## What to produce
Output the complete listing exactly, please, and keep the pictures out of it.

## Data in this exercise

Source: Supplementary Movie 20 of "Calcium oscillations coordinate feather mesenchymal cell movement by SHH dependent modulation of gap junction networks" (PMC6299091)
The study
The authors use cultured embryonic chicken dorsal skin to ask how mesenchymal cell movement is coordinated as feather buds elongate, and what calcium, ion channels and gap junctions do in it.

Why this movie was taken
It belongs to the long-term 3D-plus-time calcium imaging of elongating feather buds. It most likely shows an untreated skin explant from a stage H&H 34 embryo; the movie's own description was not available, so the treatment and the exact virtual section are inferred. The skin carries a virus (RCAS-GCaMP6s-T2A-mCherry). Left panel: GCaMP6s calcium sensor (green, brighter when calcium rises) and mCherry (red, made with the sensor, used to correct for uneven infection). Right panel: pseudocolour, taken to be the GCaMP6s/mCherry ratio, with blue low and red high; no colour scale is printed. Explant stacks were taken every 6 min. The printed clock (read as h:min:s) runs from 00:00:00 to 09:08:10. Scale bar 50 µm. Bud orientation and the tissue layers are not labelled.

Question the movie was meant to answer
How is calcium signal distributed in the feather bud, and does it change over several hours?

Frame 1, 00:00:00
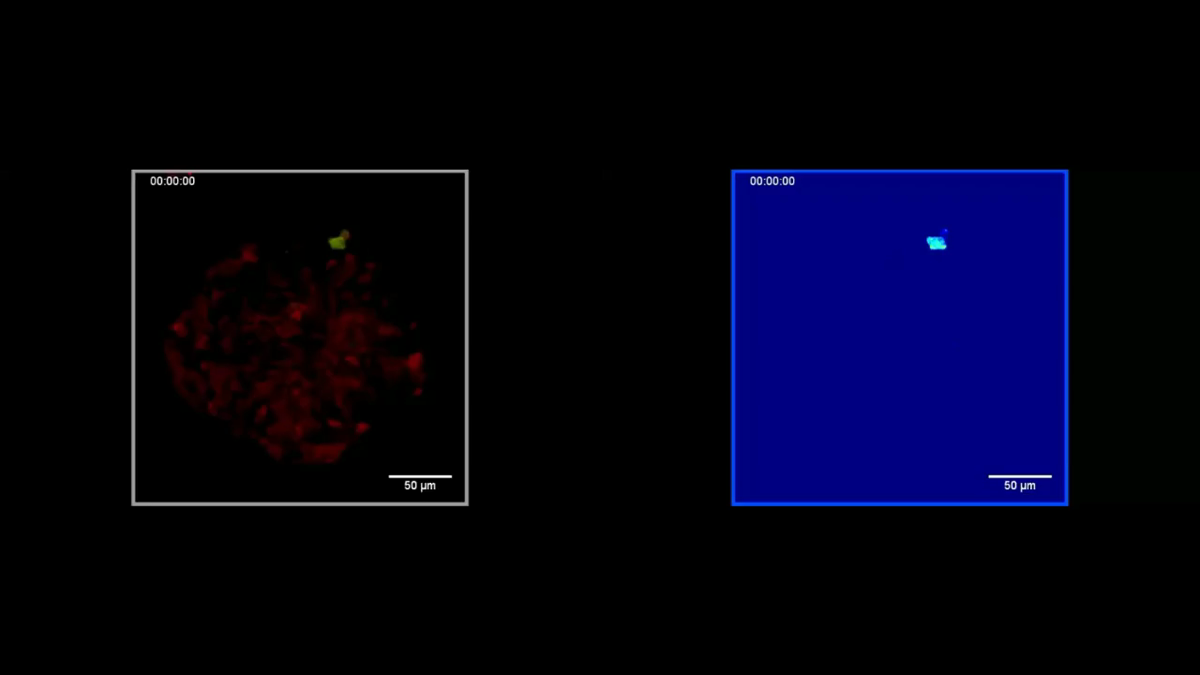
A feather bud is a dome of mesenchymal cells capped by epithelium, and it lengthens partly because the mesenchymal cells move in a coordinated way. In cells generally, cytosolic calcium rises when channels in the plasma membrane or internal stores open, and it can regulate actomyosin contraction and motility. Gap junctions could let neighbouring cells share such signals. The experiment asks where calcium is raised in the bud and whether that pattern changes over hours. The clock gives a new stack about every 8 min, which can show slow shifts in activity but will miss or alias brief spikes.

At the start the bud is almost uniformly quiet. mCherry marks infected cells across a roughly 210 µm wide, rounded bud, so the sensor should be present through much of the tissue, although patchily. Yet nearly all of these cells show little GCaMP6s signal and sit at the bottom of the presumed ratio scale, which means low calcium relative to the rest of the display, not zero. The exception is a patch about 15 µm across at the bud's margin, where one infected cell has an intermediate ratio and the cell adjoining it is much lower. It could be an active epithelial or mesenchymal cell, or a damaged cell loaded with calcium; one frame cannot distinguish these. Coordinated activity is not yet visible.

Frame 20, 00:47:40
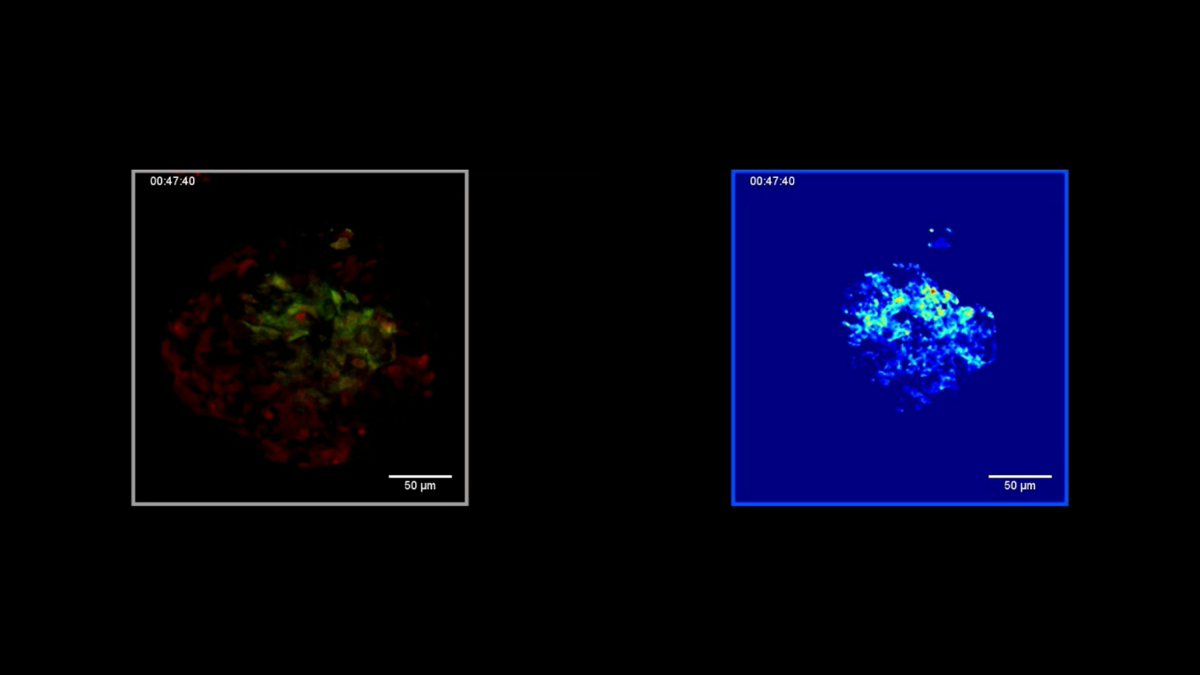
A large group of cells inside the bud has raised its calcium together, while the surrounding cells stay quiet. The active domain is about 105 by 90 µm and off-centre, toward the marginal patch and one flank. GCaMP6s rises more than tenfold in it while its mCherry stays level, and quiet mCherry-positive cells surround it, so uneven infection does not easily explain the boundary. Scattered cells become faintly active by about 24 min, then rise steeply after 32 min, strongest in the half nearer the patch. No front is seen sweeping from one source, though a fast wave would be missed. A side-on section of the same bud (the paper's Supplementary Movie 21) shows the active cells as an arched sheet beneath a thick quiet outer layer, so they are probably mesenchyme under epithelium.

GCaMP6s follows calcium within seconds, so this build-up probably reflects sustained entry or increasingly frequent spikes. Gap-junction coupling or a shared upstream cue could synchronise the cells; neither is tested here. The marginal patch is two adjoining cells that flicker separately: both are quiet at 8 min with mCherry still present, the outer one is active at 16 min, and the inner one at 40 min before dimming again. That argues against cells permanently flooded with calcium.

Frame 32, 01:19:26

## Result for this exercise
Source: Supplementary Movie 20 of "Calcium oscillations coordinate feather mesenchymal cell movement by SHH dependent modulation of gap junction networks" (PMC6299091)
The study
The authors use cultured embryonic chicken dorsal skin to ask how mesenchymal cell movement is coordinated as feather buds elongate, and what calcium, ion channels and gap junctions do in it.

Why this movie was taken
It belongs to the long-term 3D-plus-time calcium imaging of elongating feather buds. It most likely shows an untreated skin explant from a stage H&H 34 embryo; the movie's own description was not available, so the treatment and the exact virtual section are inferred. The skin carries a virus (RCAS-GCaMP6s-T2A-mCherry). Left panel: GCaMP6s calcium sensor (green, brighter when calcium rises) and mCherry (red, made with the sensor, used to correct for uneven infection). Right panel: pseudocolour, taken to be the GCaMP6s/mCherry ratio, with blue low and red high; no colour scale is printed. Explant stacks were taken every 6 min. The printed clock (read as h:min:s) runs from 00:00:00 to 09:08:10. Scale bar 50 µm. Bud orientation and the tissue layers are not labelled.

Question the movie was meant to answer
How is calcium signal distributed in the feather bud, and does it change over several hours?

Frame 1, 00:00:00
A feather bud is a dome of mesenchymal cells capped by epithelium, and it lengthens partly because the mesenchymal cells move in a coordinated way. In cells generally, cytosolic calcium rises when channels in the plasma membrane or internal stores open, and it can regulate actomyosin contraction and motility. Gap junctions could let neighbouring cells share such signals. The experiment asks where calcium is raised in the bud and whether that pattern changes over hours. The clock gives a new stack about every 8 min, which can show slow shifts in activity but will miss or alias brief spikes.

At the start the bud is almost uniformly quiet. mCherry marks infected cells across a roughly 210 µm wide, rounded bud, so the sensor should be present through much of the tissue, although patchily. Yet nearly all of these cells show little GCaMP6s signal and sit at the bottom of the presumed ratio scale, which means low calcium relative to the rest of the display, not zero. The exception is a patch about 15 µm across at the bud's margin, where one infected cell has an intermediate ratio and the cell adjoining it is much lower. It could be an active epithelial or mesenchymal cell, or a damaged cell loaded with calcium; one frame cannot distinguish these. Coordinated activity is not yet visible.

Frame 20, 00:47:40
A large group of cells inside the bud has raised its calcium together, while the surrounding cells stay quiet. The active domain is about 105 by 90 µm and off-centre, toward the marginal patch and one flank. GCaMP6s rises more than tenfold in it while its mCherry stays level, and quiet mCherry-positive cells surround it, so uneven infection does not easily explain the boundary. Scattered cells become faintly active by about 24 min, then rise steeply after 32 min, strongest in the half nearer the patch. No front is seen sweeping from one source, though a fast wave would be missed. A side-on section of the same bud (the paper's Supplementary Movie 21) shows the active cells as an arched sheet beneath a thick quiet outer layer, so they are probably mesenchyme under epithelium.

GCaMP6s follows calcium within seconds, so this build-up probably reflects sustained entry or increasingly frequent spikes. Gap-junction coupling or a shared upstream cue could synchronise the cells; neither is tested here. The marginal patch is two adjoining cells that flicker separately: both are quiet at 8 min with mCherry still present, the outer one is active at 16 min, and the inner one at 40 min before dimming again. That argues against cells permanently flooded with calcium.

Frame 32, 01:19:26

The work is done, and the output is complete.